> Exercise details: The lines wanted are those in the data below that include "Video".

> Data:
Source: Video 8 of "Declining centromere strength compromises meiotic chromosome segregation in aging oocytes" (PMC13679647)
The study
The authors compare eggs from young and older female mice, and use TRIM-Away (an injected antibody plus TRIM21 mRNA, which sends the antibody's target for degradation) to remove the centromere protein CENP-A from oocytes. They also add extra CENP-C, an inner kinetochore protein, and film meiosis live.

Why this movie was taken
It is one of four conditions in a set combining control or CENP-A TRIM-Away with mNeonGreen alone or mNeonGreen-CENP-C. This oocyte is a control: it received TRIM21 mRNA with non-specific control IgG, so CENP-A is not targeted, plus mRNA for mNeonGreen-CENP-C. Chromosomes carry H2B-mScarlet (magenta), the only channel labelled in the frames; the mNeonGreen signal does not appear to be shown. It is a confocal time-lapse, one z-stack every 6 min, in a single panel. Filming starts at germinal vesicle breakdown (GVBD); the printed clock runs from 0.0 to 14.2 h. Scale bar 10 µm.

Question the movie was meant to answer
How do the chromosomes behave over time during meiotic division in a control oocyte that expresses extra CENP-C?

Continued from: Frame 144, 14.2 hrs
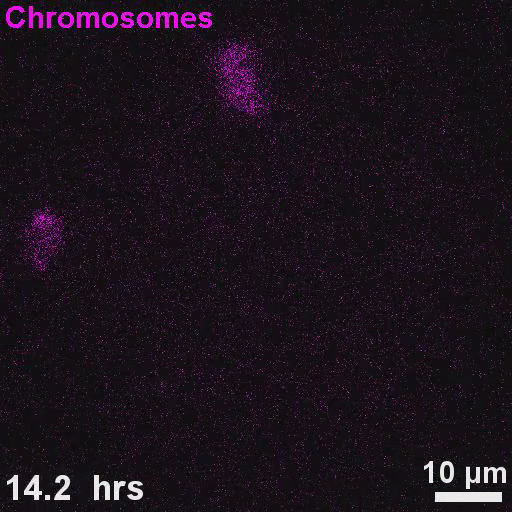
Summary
A mouse oocyte must segregate 20 bivalents on a spindle without centrioles, through kinetochores where CENP-C links CENP-A chromatin to microtubule-binding proteins. From diffuse chromatin at GVBD (0.0 h), this oocyte resolved separate bodies by 1.1 h and scattered them across about 43 µm by 1.9-2.1 h, probably as microtubules carried them outward. It gathered most into a band by 3.5 h, kept rearranging them through 5.0 h, and formed a near-plate at 5.5 h. Meanwhile the group moved from about 6 µm (4.6 h) to 26 µm (5.8 h) from the centre of an oocyte whose faint outline stayed still, so the spindle probably migrated toward the cortex. The group widened, probably through turning and early separation, and split by 5.9 h. The sets were about 28 µm apart at 6.0 h and 31 µm at 6.1 h, with the leading set already beyond the oocyte's outline as the polar body set. From 6.3 to 7.8 h their axis rotated, while the egg's set loosened, regrouped and moved back toward the cortex. That set stayed rounded until about 9.8 h, became oval by 10.0 h, and was a narrow band from about 10.7 h to 14.2 h without dividing, as expected of metaphase II arrest, probably maintained by Emi2.

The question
The chromosomes of this control oocyte scattered, congressed, separated once into two compact sets, and regrouped into a lasting second band. The frames at 5.5, 5.9-6.1, 7.0-7.8 and 10.7-14.2 h show this best. No lagging chromosome or bridge was visible, and no body left the second plate, so extra CENP-C with CENP-A untargeted did not visibly block meiosis. A matching oocyte with mNeonGreen alone went through the same stages, with homologues apart at 6.3 h rather than 5.9 h, although it gathered its scattered bivalents sooner (about 22 µm across by 2.8-3.1 h, against 36 µm here). The movie answers the general question clearly but accuracy only partly: faint, overlapping chromosomes cannot be counted, and spindle and attachments are unlabelled. One oocyte of each kind cannot show whether extra CENP-C changes timing or helps; that needs more cells.

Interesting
1. Anaphase I followed the first near-plate at 5.5 h within about 25 min. The overall time from GVBD matches the mNeonGreen-alone oocyte, so it gives no sign that extra CENP-C hastens anaphase. The short time between plate and split could mean that alignment was already adequate in depth while the plate was tilted, or that the checkpoint does not wait for full alignment. The timing is clear, the cause a guess. MAD2 and securin reporters in many oocytes would test it.

2. The axis joining the divided sets swung by roughly 80° between 6.0 and 7.8 h. The mNeonGreen-alone oocyte swung by about 100° after its own anaphase, and in a control oocyte of the same study with labelled microtubules the late spindle itself turned and bent. Rotation is therefore probably normal here and not a CENP-C effect. The outline did not move and the sets travelled opposite ways round it, which argues against simple rolling in the image plane, but rolling in depth remains possible. Tubulin and membrane labels with timed actin inhibition would separate these.

3. The egg's plate turned edge-on in two steps, near 10.0 and 10.7 h, while the polar body and outline stayed put. It then lay roughly along the oocyte's radius near the edge, so the metaphase II spindle probably lies parallel to the cortex, as in other mouse eggs [PMC8448345]. I am moderately confident; three-dimensional tubulin imaging would decide.

4. The polar body's H2B signal fell from about four fifths to half of the egg's between 9 and 14 h. Shared bleaching cannot do this. Polar body deterioration or a focus change could; a viability dye and full z-stacks would tell.

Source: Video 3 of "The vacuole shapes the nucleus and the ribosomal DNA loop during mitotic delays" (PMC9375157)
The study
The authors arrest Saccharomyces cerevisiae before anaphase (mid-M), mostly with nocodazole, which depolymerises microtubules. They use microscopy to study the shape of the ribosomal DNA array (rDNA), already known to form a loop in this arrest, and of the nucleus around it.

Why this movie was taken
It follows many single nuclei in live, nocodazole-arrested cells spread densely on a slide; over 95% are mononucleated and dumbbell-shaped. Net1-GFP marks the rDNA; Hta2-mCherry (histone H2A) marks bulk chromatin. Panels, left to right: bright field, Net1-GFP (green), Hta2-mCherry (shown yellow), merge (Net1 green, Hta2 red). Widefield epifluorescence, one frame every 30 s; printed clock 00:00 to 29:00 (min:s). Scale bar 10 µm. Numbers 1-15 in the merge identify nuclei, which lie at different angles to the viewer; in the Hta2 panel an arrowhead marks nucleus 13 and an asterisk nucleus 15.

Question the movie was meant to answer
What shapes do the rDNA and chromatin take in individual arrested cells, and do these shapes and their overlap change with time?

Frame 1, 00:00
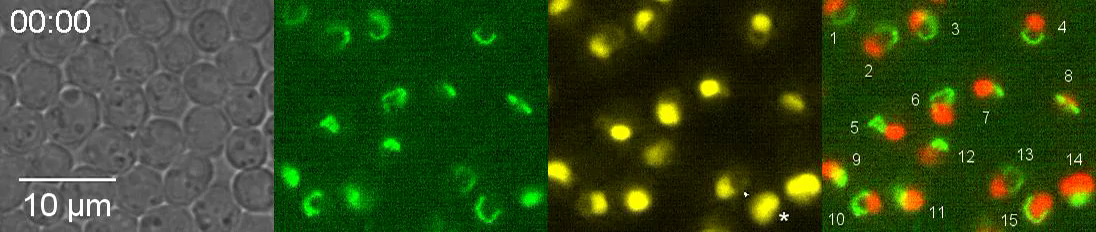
These budding yeast cells are held before anaphase, and the movie asks how the rDNA and the remaining chromatin are arranged inside each nucleus and whether that arrangement lasts. The rDNA is a tandem repeat array on chromosome XII that builds the nucleolus. Net1 binds it and, until anaphase, holds the phosphatase Cdc14 there. Yeast mitosis is closed, so the spindle normally pulls sister chromatids apart within an intact nuclear envelope. Without microtubules, unattached kinetochores keep the spindle checkpoint active and cohesin keeps sisters joined. Earlier work shows that the rDNA condenses into a loop in this state, with condensin's help.

Here the bulk chromatin forms one compact Hta2 mass per nucleus, with the rDNA mostly to one side. In nuclei 3, 4, 10 and 15 Net1 traces an open hook or horseshoe, in nucleus 6 an arch whose base meets the chromatin, and in 1 and 13 a fainter, blurred arc. The arc in nucleus 2 stands well away from the mass, across a gap holding only a faint Hta2 haze; this could be sparse chromatin, unbound histone or out-of-focus light. Net1 is a compact cap in 12, a bar overlapping Hta2 in 8, and in 5 a small triangle with a dimmer middle, probably a small loop. Some of these may be larger loops seen edge-on or from above, so one frame cannot separate true shape from viewing angle.

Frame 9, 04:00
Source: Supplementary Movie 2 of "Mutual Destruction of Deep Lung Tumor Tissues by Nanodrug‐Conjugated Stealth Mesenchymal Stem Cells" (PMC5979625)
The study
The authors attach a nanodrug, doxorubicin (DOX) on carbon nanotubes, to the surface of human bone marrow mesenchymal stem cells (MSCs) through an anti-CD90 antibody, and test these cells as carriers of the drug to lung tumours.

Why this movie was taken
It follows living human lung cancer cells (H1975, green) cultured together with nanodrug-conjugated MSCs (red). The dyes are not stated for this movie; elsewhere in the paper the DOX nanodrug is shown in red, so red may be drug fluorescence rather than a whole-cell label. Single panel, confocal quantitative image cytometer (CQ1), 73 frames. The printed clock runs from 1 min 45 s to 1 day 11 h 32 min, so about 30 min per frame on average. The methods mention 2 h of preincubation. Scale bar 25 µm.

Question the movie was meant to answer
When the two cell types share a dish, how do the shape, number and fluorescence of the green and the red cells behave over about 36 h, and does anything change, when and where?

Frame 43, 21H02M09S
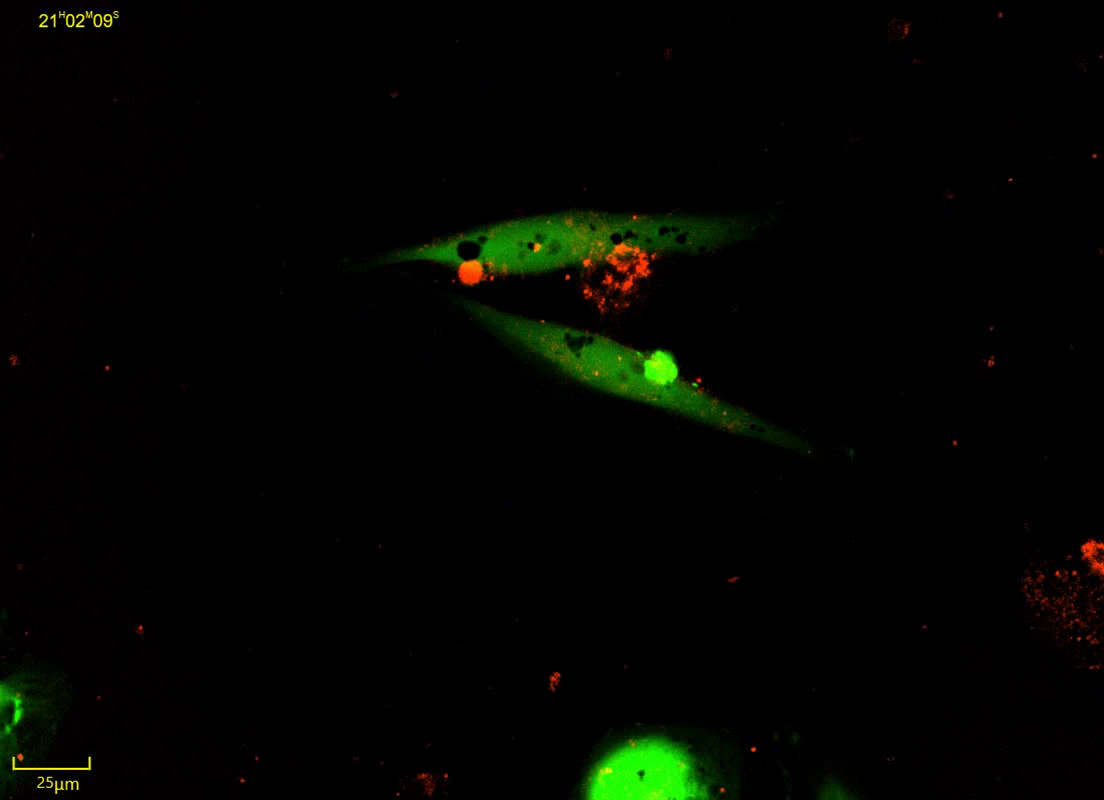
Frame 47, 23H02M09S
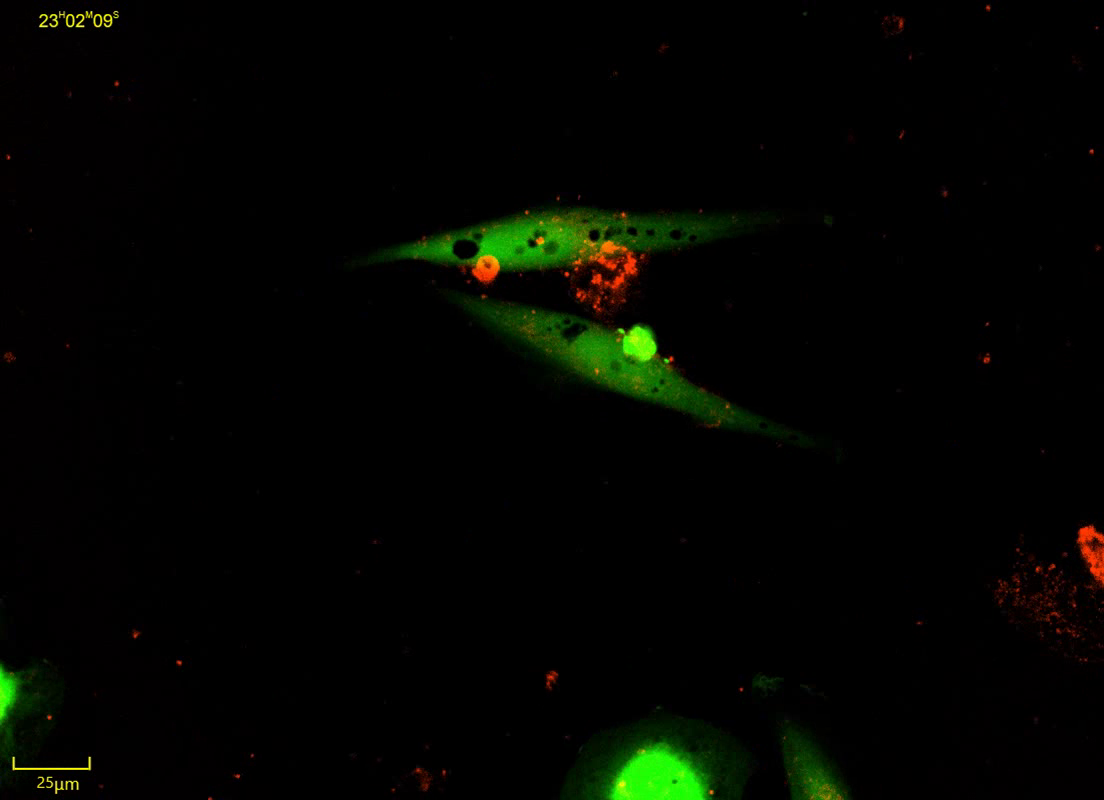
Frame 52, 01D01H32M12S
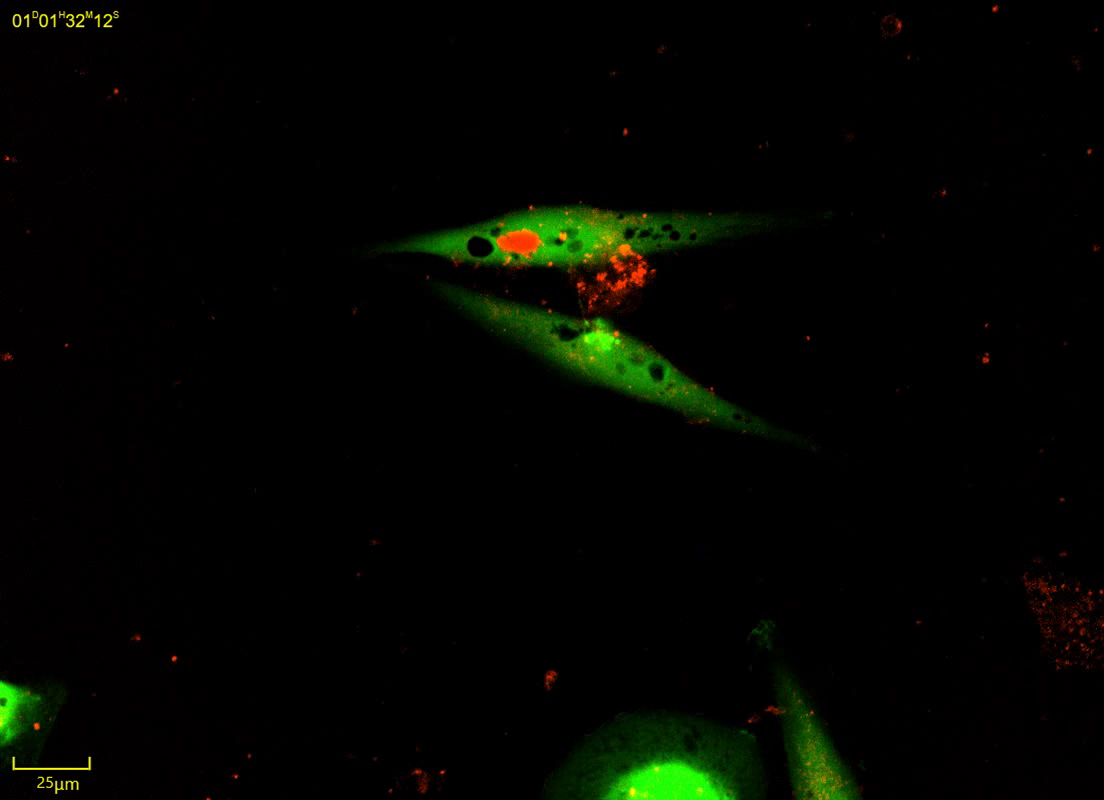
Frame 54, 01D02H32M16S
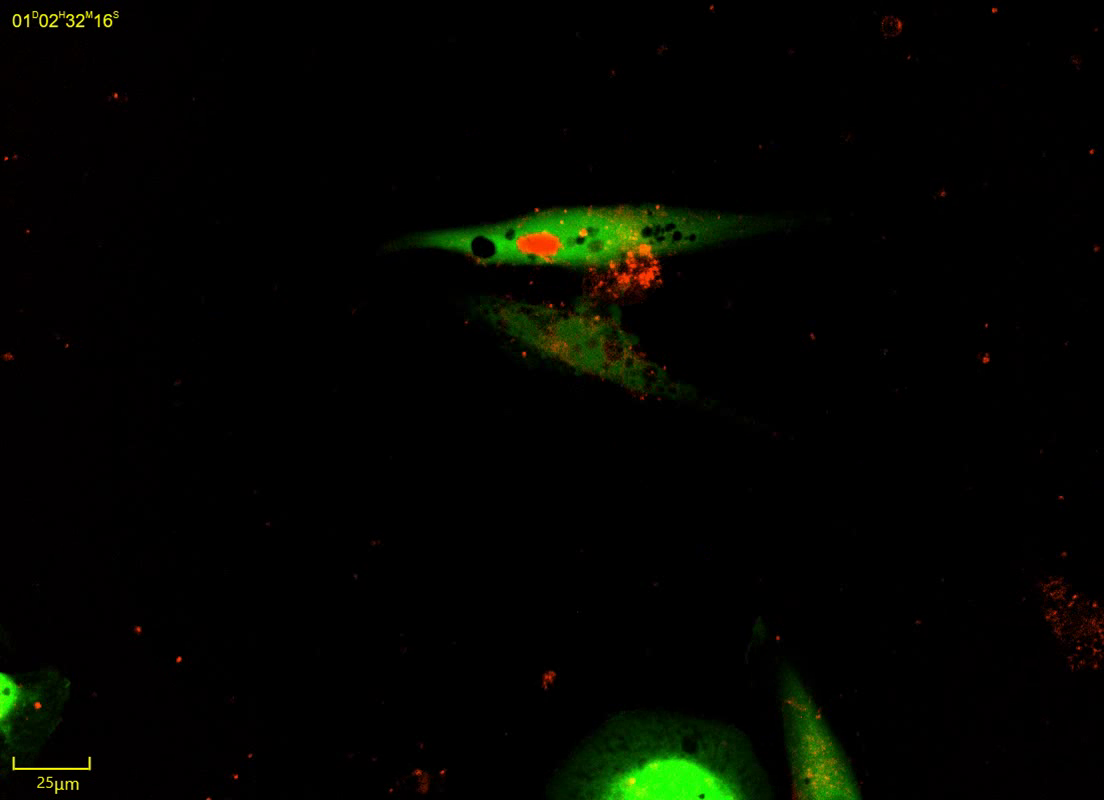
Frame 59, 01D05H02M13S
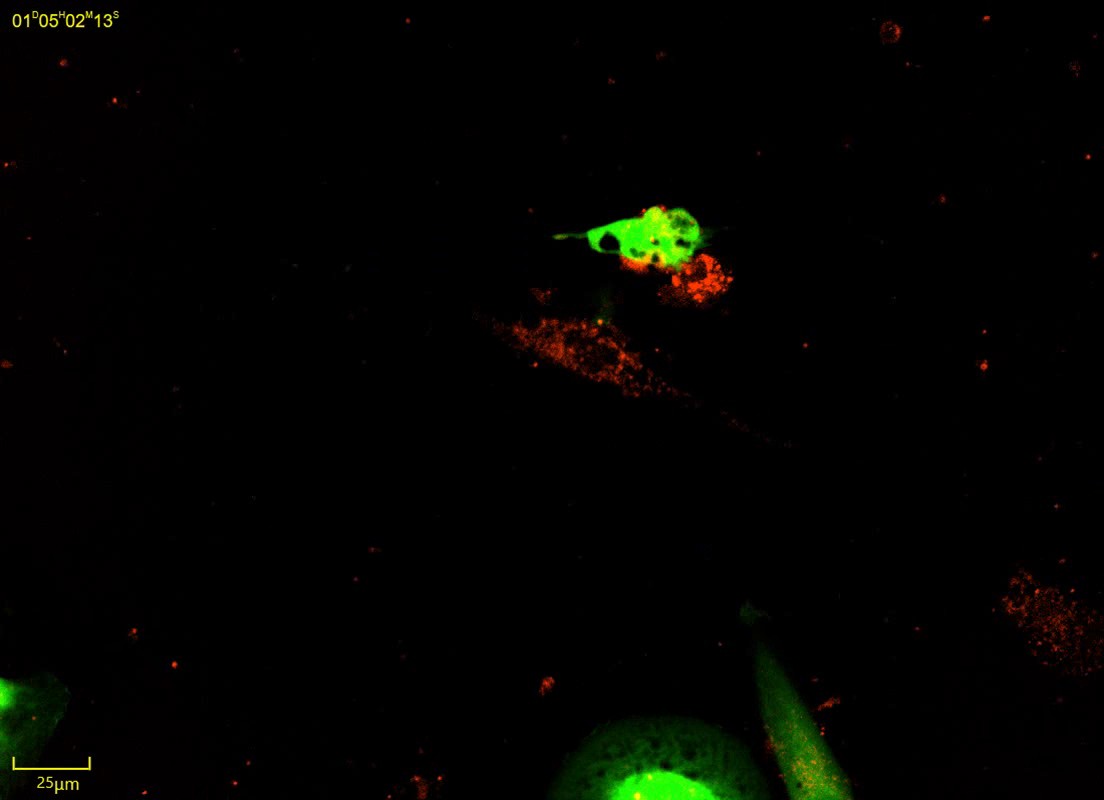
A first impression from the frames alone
A drug-filled carrier nucleus enters a living tumour cell, rotates about 120° and displaces its cytoplasm. Seen: the body lies at the tumour cell's margin at 23H02. At 01D00H02 it lies obliquely, one end blended with tumour label and the other drug-bright with a thin labelled rim. By 01D01H02 it excludes nearly all label, turns along the cell axis and stays there until 01D04H32. Known: entosis and phagocytosis create cell-in-cell structures. Inference: the tumour cell may engulf a whole carrier or its nuclear remnant, a delivery route distinct from free drug release. No vacuole-like halo separates the two, so a deep pocket or a nucleus pressing from below remains possible.

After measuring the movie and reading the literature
Tumour cell takes in a large drug-bright body
In one filmed case, a lung cancer cell touches an immobile, drug-bright capsule about 15 µm long, holds it at its edge for about 10 hours, then appears to take it in whole and turn it lengthwise about five hours before the cell rounds up.

What is missing comes first: there is no z-stack, membrane dye, DNA stain or MSC marker, so neither closed uptake nor the carrier origin can be tested, and this is one event.

The event is real in the pixels and began long before the listed frames. From frame 1 a red capsule, about 15.5 x 6.8 µm, lies left of the upper tumour cell. It neither crawls nor changes shape for 12 h. As the cell's thin tip nears at frames 26-28 it swings and ends up at the cell. For about ten hours it rides along the cell edge, mostly with a smaller, rounder profile.

Between frames 47 and 52 it moves inside the outline. At frame 49 one end is mixed with tumour green and the other nearly free of it; the lower side of the green ring is still open. From frame 51 to 58 green surrounds it in every direction while only about 10% remains over it. The axis turns 119° in 1.5 h. The body then travels with host inclusions, relative steps falling from 4.35 to 0.93 µm rms. Clipping, drift and focus do not explain this.

In a census, 8 of 38 green-touching body-frames in this movie show a ringed, green-excluding body, all the same body; Movie 1 gives 0 of 35. Movie 3 has no such bodies to test. After the host rounds, a red body of similar size is present, but at frames 61 and 63 it does not exclude the now very bright green, which speaks against simple retention in a pocket of its own.

I read this as uptake of an inert body by a living tumour cell (about 70%), with a deep pocket as the main rival. A carrier nucleus is plausible: DOX fills MSC nuclei in Figs 2a and 6c. But Movie 1 has many compact red clumps and the paper measures only 0.38% apoptotic MSCconjugate at 24 h (Fig 4b), so a nanodrug aggregate is nearly as likely. Cause and consequence are untested: the neighbour lost its green first without a body, and no drug spreads into the host beyond display bleed.

In the passages and figures read, the source paper uses the movies for apoptosis and leaves the transfer mechanism open. The nearest paper opened shows live cells engulfing dead ones; doxorubicin-treated tumour cells engulfing neighbours is also known. What is left as new is a single, unproven case in a drug-carrier co-culture.

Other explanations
1. Deep surface pocket, or body pressed in from below, with no closed vacuole (22%). For: no z-stack or membrane dye; ring open below until frame 51; no exclusion at frames 61 and 63. Against: mid-axis green about 1 inside a bright cell, full ring in frames 51-58, lock-in.
2. Pure overlay above or below (under 4%). Against: overlay keeps green at frames 36 and 48; frames 51-58 do not.
3. Entosis by a live carrier (about 2%). Against: immobile and unchanging for 12 h, moves only once the tumour tip comes near.
4. Cell fusion (under 1%). Against: body stays sharp-edged; host diffuse red/green stays 0.22-0.26, i.e. display bleed.
5. Host nucleus filling with DOX (under 1%). Against: body followed from outside the cell.
6. Clipping, focus or drift artefact (under 2%). Against: unclipped pixels, vacuole and debris controls.

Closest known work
Nearest: PMC6695441 (opened, passages). Live green cells engulf dead red cells; it cites necrotic cancer cells being engulfed by homotypic or heterotypic live cells, and cannibalism in cultured small cell lung cancer. Same: non-professional uptake of dead cells. Left as new: one drug-fluorescent body in an MSC-carrier co-culture, followed from capture to host rounding, with turning.
PMC9632905 (opened, passages): doxorubicin-treated tumour cells engulf whole neighbours in live imaging; prey are tumour cells.
PMC5101832 (opened, passages): MSC and embryonic stem cell entosis or fusion by time-lapse; the MSC is the outer cell and a large vacuole is described.
PMC8241180 (opened, passages): DOX-loaded MSCs; killing attributed to released drug.
PMC8325834 (not opened, abstract): cancer lines engulf leukocytes.
PMC11025115 (not opened, abstract): shape and orientation in wrapping of rod-like particles.

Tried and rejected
Entry causing host death: unsupported. The host rounds about 4-5 h after enclosure, but the lower cell, with no such body, loses its green first (frames 54-55).
Drug leaking from body into host: diffuse red/green flat at 0.22-0.26, no different from display bleed.
Movie 1 as a replicate: came out against.
Persistent exclusion after rounding: came out against at frames 61 and 63.
Enclosure at frame 49: narrowed to frame 51 by the sector test.
Debris search window was misplaced at first; corrected in a check.
Searches for MSC cannibalism and carrier engulfment found no matching report; absence is weak evidence.

> Problem solution:
Source: Video 8 of "Declining centromere strength compromises meiotic chromosome segregation in aging oocytes" (PMC13679647)
Source: Video 3 of "The vacuole shapes the nucleus and the ribosomal DNA loop during mitotic delays" (PMC9375157)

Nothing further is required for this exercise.